CAPITAL DO ESTADO DO RIO DE JANEIRO

A ADVOCACIA-GERAL DA UNIÃO - AGU , por seu Procurador Federal ex vi legis , neste ato representando o NomeNACIONAL DO SEGURO SOCIAL - INSS , nos autos do processo em epígrafe, irresignado com a sentença proferida às fls. retro, vem interpor

A P E L A Ç Ã O

com fulcro no caput do art. 1.009 do CPC/2015, apresentando, em anexo, suas razões, e requerendo, após cumpridas as formalidades legais, a remessa dos autos ao Egrégio Tribunal de Justiça do Estado do Rio de Janeiro, para apreciação e julgamento.

Termos em que pede deferimento. Rio de Janeiro, RJ, data do protocolo.

Nome

Procurador Federal Matrícula SIAPE no. (00)00000-0000

APELANTE: NomeNACIONAL DO SEGURO SOCIAL – INSS

RAZÕES DE APELAÇÃO

EGRÉGIO TRIBUNAL,

COLENDA CÂMARA.

I – RESUMO DA SENTENÇA E DE SUA FUNDAMENTAÇÃO

O Juízo a quo julgou procedente o pedido do Apelado para condenar a Autarquia na concessão de benefício acidentário, com as prestações em atraso corrigidas monetariamente e acrescidas de juros moratórios.

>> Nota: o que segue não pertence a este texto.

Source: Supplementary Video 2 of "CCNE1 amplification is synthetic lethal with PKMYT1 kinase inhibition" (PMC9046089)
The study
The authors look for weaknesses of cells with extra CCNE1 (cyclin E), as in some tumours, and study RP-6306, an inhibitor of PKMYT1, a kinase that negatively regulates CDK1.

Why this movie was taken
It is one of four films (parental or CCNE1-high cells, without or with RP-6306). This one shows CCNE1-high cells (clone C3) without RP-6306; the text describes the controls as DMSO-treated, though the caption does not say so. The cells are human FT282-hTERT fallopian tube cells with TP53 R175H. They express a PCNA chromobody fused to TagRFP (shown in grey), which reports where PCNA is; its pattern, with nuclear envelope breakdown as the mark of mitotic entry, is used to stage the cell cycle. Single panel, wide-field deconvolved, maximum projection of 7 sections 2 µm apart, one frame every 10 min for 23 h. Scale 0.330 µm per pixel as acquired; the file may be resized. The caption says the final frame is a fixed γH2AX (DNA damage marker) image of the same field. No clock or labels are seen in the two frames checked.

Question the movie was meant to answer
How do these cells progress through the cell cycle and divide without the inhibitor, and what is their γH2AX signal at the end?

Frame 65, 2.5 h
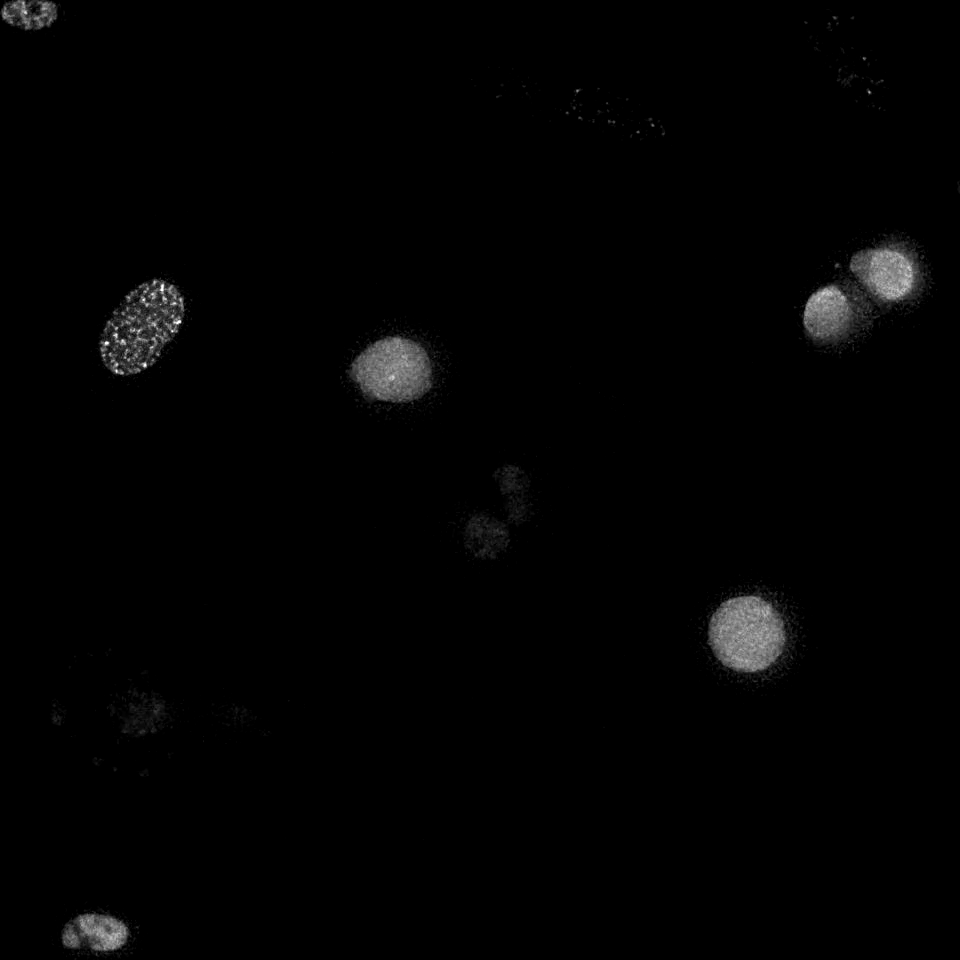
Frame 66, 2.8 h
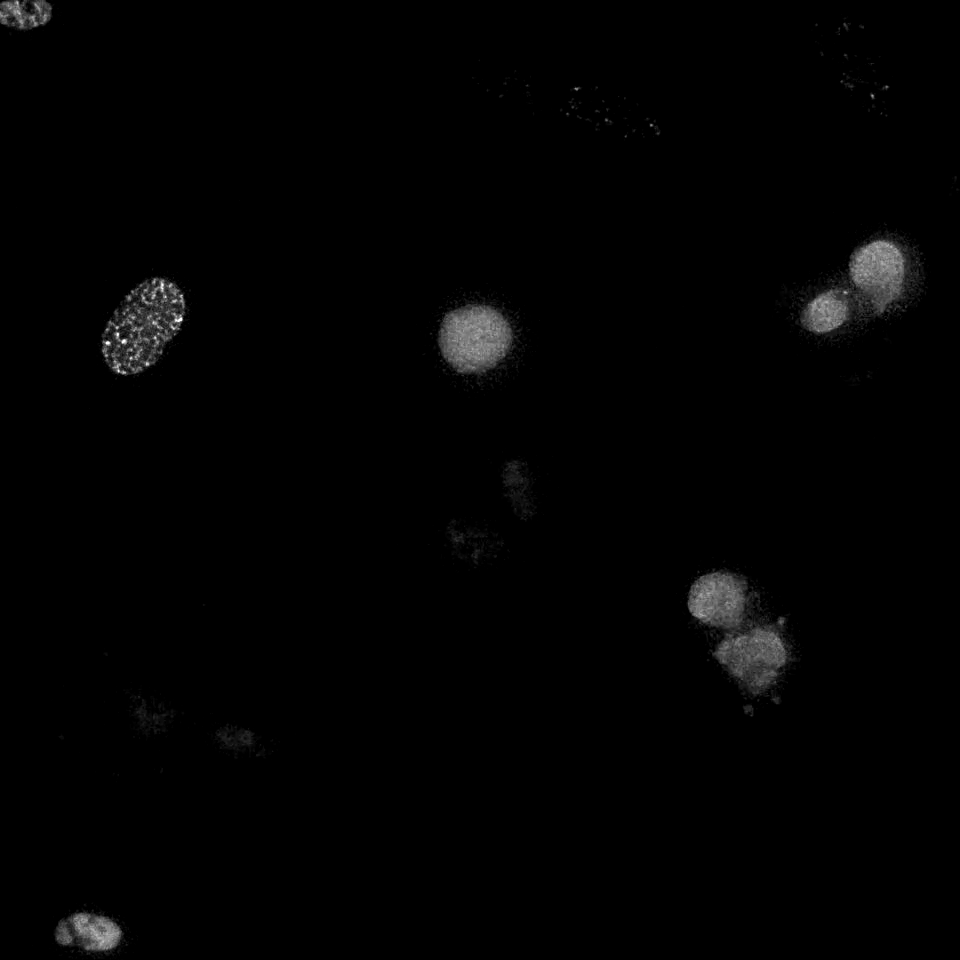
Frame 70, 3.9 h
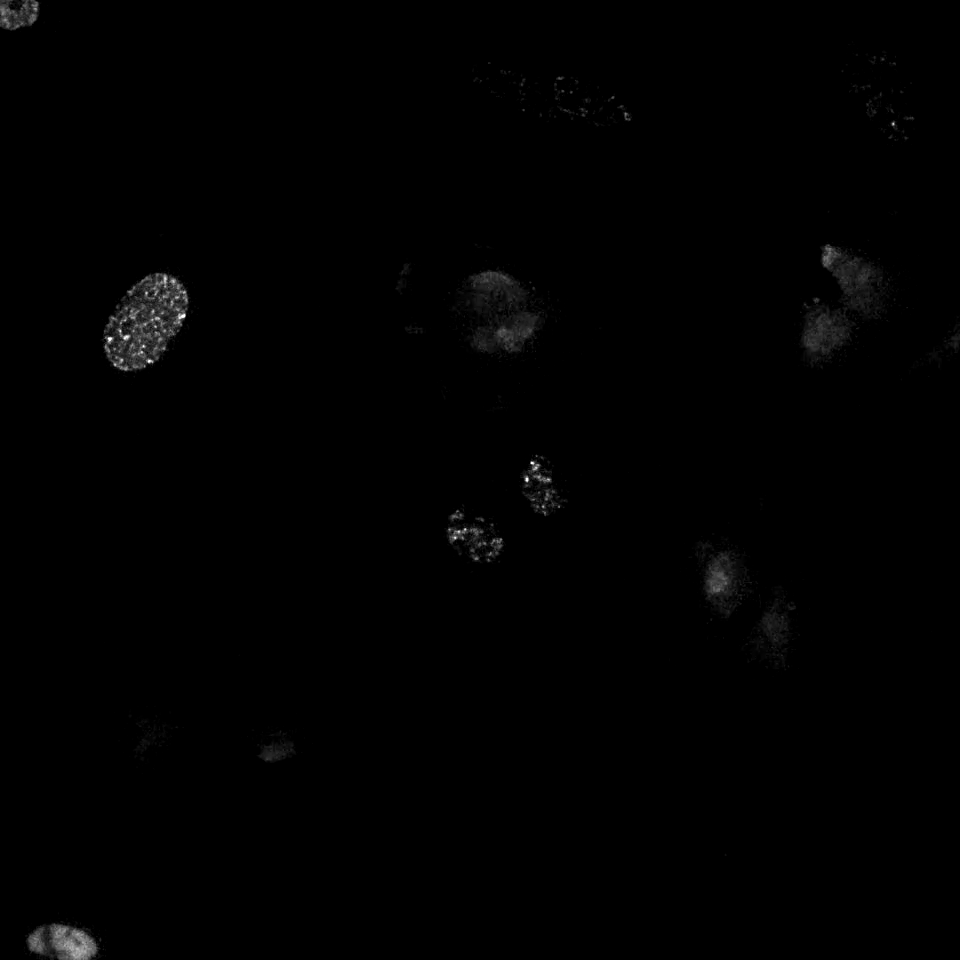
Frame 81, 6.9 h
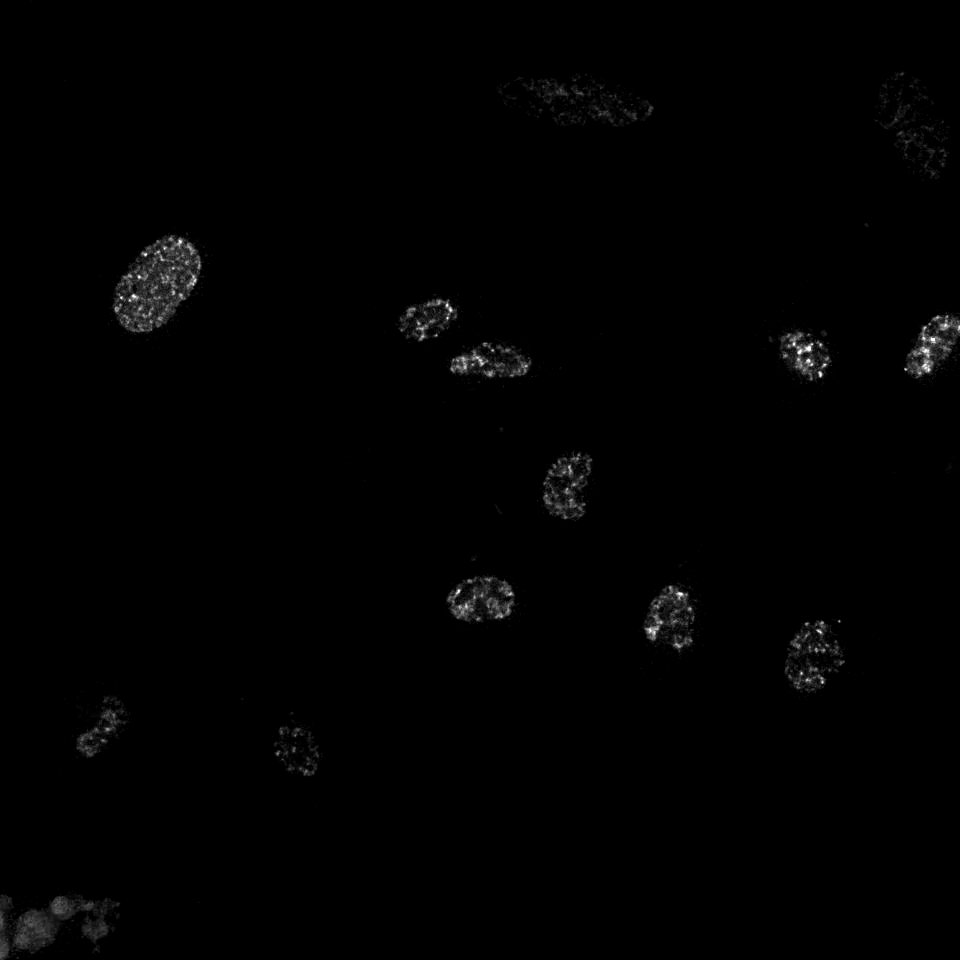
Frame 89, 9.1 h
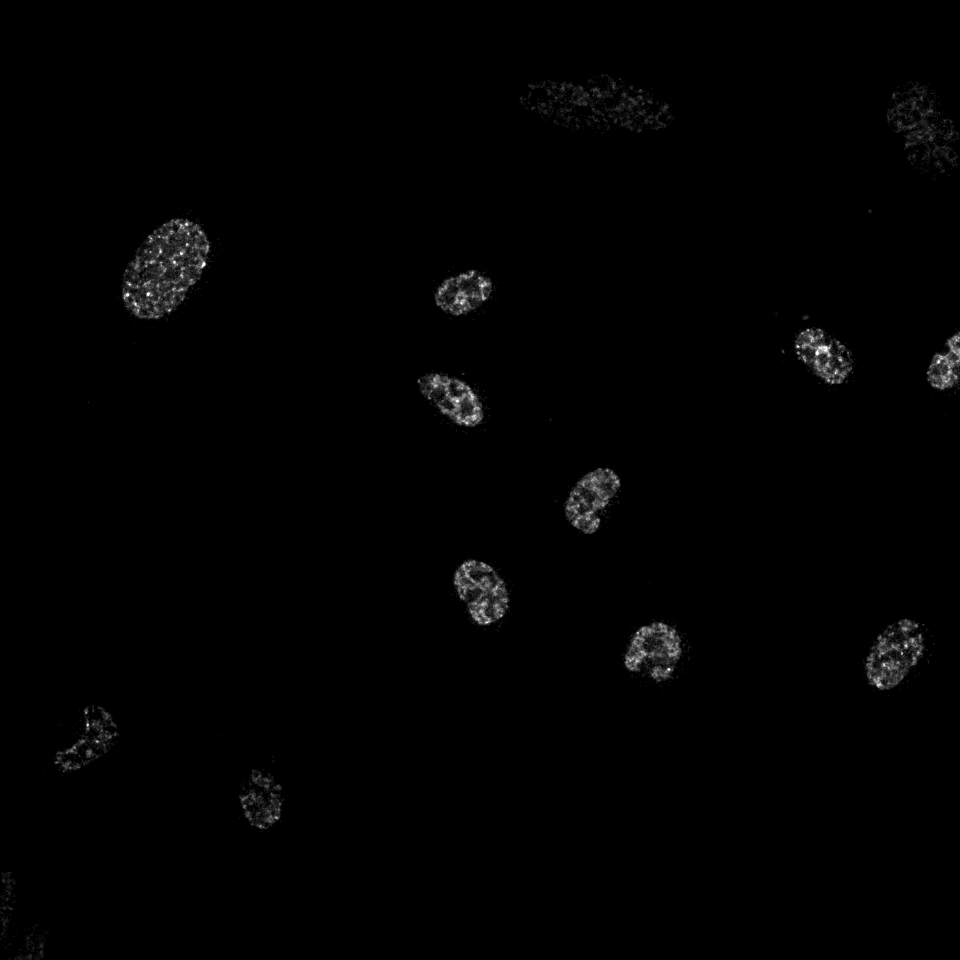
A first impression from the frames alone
S phase opens with sparse, patchy, bright PCNA clusters and becomes a fine network only later. Seen: at onset several daughters show separate bright clusters on a dark nucleus (central pair near frame 70; upper-right pair and lower notched nucleus near frames 77-84), then a denser, finer pattern by about frame 89. Established: early S usually shows many small foci spread through the nucleus, and excess cyclin E can impair MCM loading in other cells. Inference: after a G1 of only 1.3-2 h, cells may start with few licensed origins or locally clustered firing and fill in later. A small PCNA pool, small nuclei, or projection could give the same look.

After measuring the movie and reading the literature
Replication starts as sparse spots, then fills in
When these cells start copying their DNA the replication marker appears as scattered bright patches that become a dense mesh over about one to three hours, but parental cells, including a pair that waited nine hours after division, do the same, so it is not a specific sign of excess cyclin E.

No origin, EdU or MCM signal is present in these films, so the cause of the patches cannot be tested here; what can be tested is whether the pattern belongs to CCNE1-high cells.

The pattern is real. In the central daughters the PCNA sensor is dim and diffuse after division, breaks into bright separate patches at frames 68-72, and becomes a dense mesh by about 84-89. The upper-right daughters follow a few frames later. In nine of nine measured CCNE1-high nuclei the signal becomes uneven at onset and smoother by three to four hours later. Part of the look is display: nuclei that are dimmer at onset appear more uneven (rho -0.57), and only six of nine CCNE1-high nuclei brighten through onset. But the still dimmer pre-S nuclei are smoother, so clipping alone does not produce it.

The pattern is not specific to excess cyclin E or a short G1. It fills in the same way in 11 of 11 parental nuclei without drug and 7 of 8 with RP-6306. One parental pair could be followed from division at frames 20-22 to the first patches at 76-80, a wait of about nine hours. A large parental nucleus goes from a few spots at frame 24 to a packed nucleus by 48. This is the reader's own refuting result. Small nuclei are not the reason, since the CCNE1-high nuclei have about twice the parental area. The fourth film was not scored.

Some measurements lean the other way. CCNE1-high nuclei are slightly less covered at onset than untreated parental ones (p=0.048) and an hour or more later (p=0.012), and their median half-time is 9 frames against 4 and 5. The half-time difference is p=0.19 against untreated and p=0.033 against treated parental cells, while the coverage difference at +6-9 frames is absent against the treated field (p=0.24). With one field per condition and unequal brightness, this is only a lead.

The paper prints this early-S look as its staging key in a panel labelled without CCNE1, and reports short G1 and poor MCM loading. I found no analysis of how foci accumulate. HeLa chromobody imaging describes dots that appear at S entry and then increase; another study measured the rise at S start and modelled induced firing of neighbours. Cyclin E under-licensing is established in RPE1, but this pattern is no evidence for it.

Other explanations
1) Under-licensing after short G1 causes the sparse opening (about 4% as the cause of the pattern). For: the paper shows fewer C3 cells with high chromatin-bound MCM4; onset coverage is lower than untreated parental (p=0.048). Against: 18 of 19 parental nuclei show the same course, a parental pair after about 9 h does, and parental + RP-6306 is sparser. The deciding test, MCM and EdU per nucleus at onset, cannot be run here. 
2) Under-licensing only slows the fill-in (about 10%, compatible with the main explanation). For: median half-time of CV decline 9 frames, against 4 (parental) and 5 (parental + RP-6306, p=0.033); coverage at +6-9 is 0.50 against 0.62 (p=0.012). Against: half-time p=0.19 against untreated parental; coverage p=0.24 against parental + RP-6306; one field each, sisters not independent, seven uncorrected comparisons, unequal brightness and nuclear area. 
3) Low signal or black clipping (about 5% as sole cause; likely a contributor). For: dimmer nuclei look more uneven (rho -0.57). Against: in 22 of 22 nuclei with a pre-onset reading CV was lower before onset, and in 19 of those 22 signal was rising. 
4) Small nuclei. Against: CCNE1-high nuclei are about twice the parental area (2194 against 1171 px at onset). 
5) Late-S foci mistaken for onset. Against: the clusters follow the diffuse G1 phase after a seen division.

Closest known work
Nearest opened: PMC3447815 (passages), a HeLa PCNA chromobody line; S entry is the shift from diffuse signal to dozens of small dots, number and size rising into mid S. Same: sensor type and sparse-then-more course. Differs: HeLa, confocal 3D, dots 'throughout the nucleus', no cyclin E. PMC4829661 (passages): RFi number in live HeLa rises at S start (tau 15 min), with induced firing of neighbours; differs by model, and its rise is faster than the 40-90 min half-times here. PMC4829660 (passages): early-S foci uniformly distributed, moderately more in mid S. PMC8860095 (passages): cyclin E shortens G1 and cuts early-S MCM loading 2.5-fold in RPE1; PCNA used for timing, no onset focus pattern seen in the passages. Not opened beyond abstracts: PMC5720591, PMC4352884. Left as new: only a possible, unproven slower fill-in in this CCNE1-high clone.

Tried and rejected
A first draft said all 19 parental nuclei show the sequence and that the nucleus always brightens; the per-nucleus count gives 18 of 19 and, in CCNE1-high, 6 of 9. Only 2 of 8 parental + RP-6306 nuclei have a usable pre-onset reading, so their onset jump rests on images. First feature script gave no output, a second hit a missing frame; rerun as checks. The first mask fragmented nuclei at onset and was replaced by a convex-hull mask. Focus density did not separate early from later S at this resolution. Coarse half-nucleus unevenness did not differ between films (p=0.34 and 0.75, a check, old mask).

Da mesma forma, condenou o INSS em honorários de 10% sobre o valor do benefício vencido até a data da sentença.

Fundamentou o juízo a quo a sua decisão em laudo médico pericial.

Data venia , a sentença merece ser reformada conforme razões que se seguem.

II - DA REFORMA DA SENTENÇA

DO MÉRITO

A parte autora não foi capaz de comprovar o nexo causal de sua incapacidade com a ocorrência de acidente típico ou suas atividades laborativas.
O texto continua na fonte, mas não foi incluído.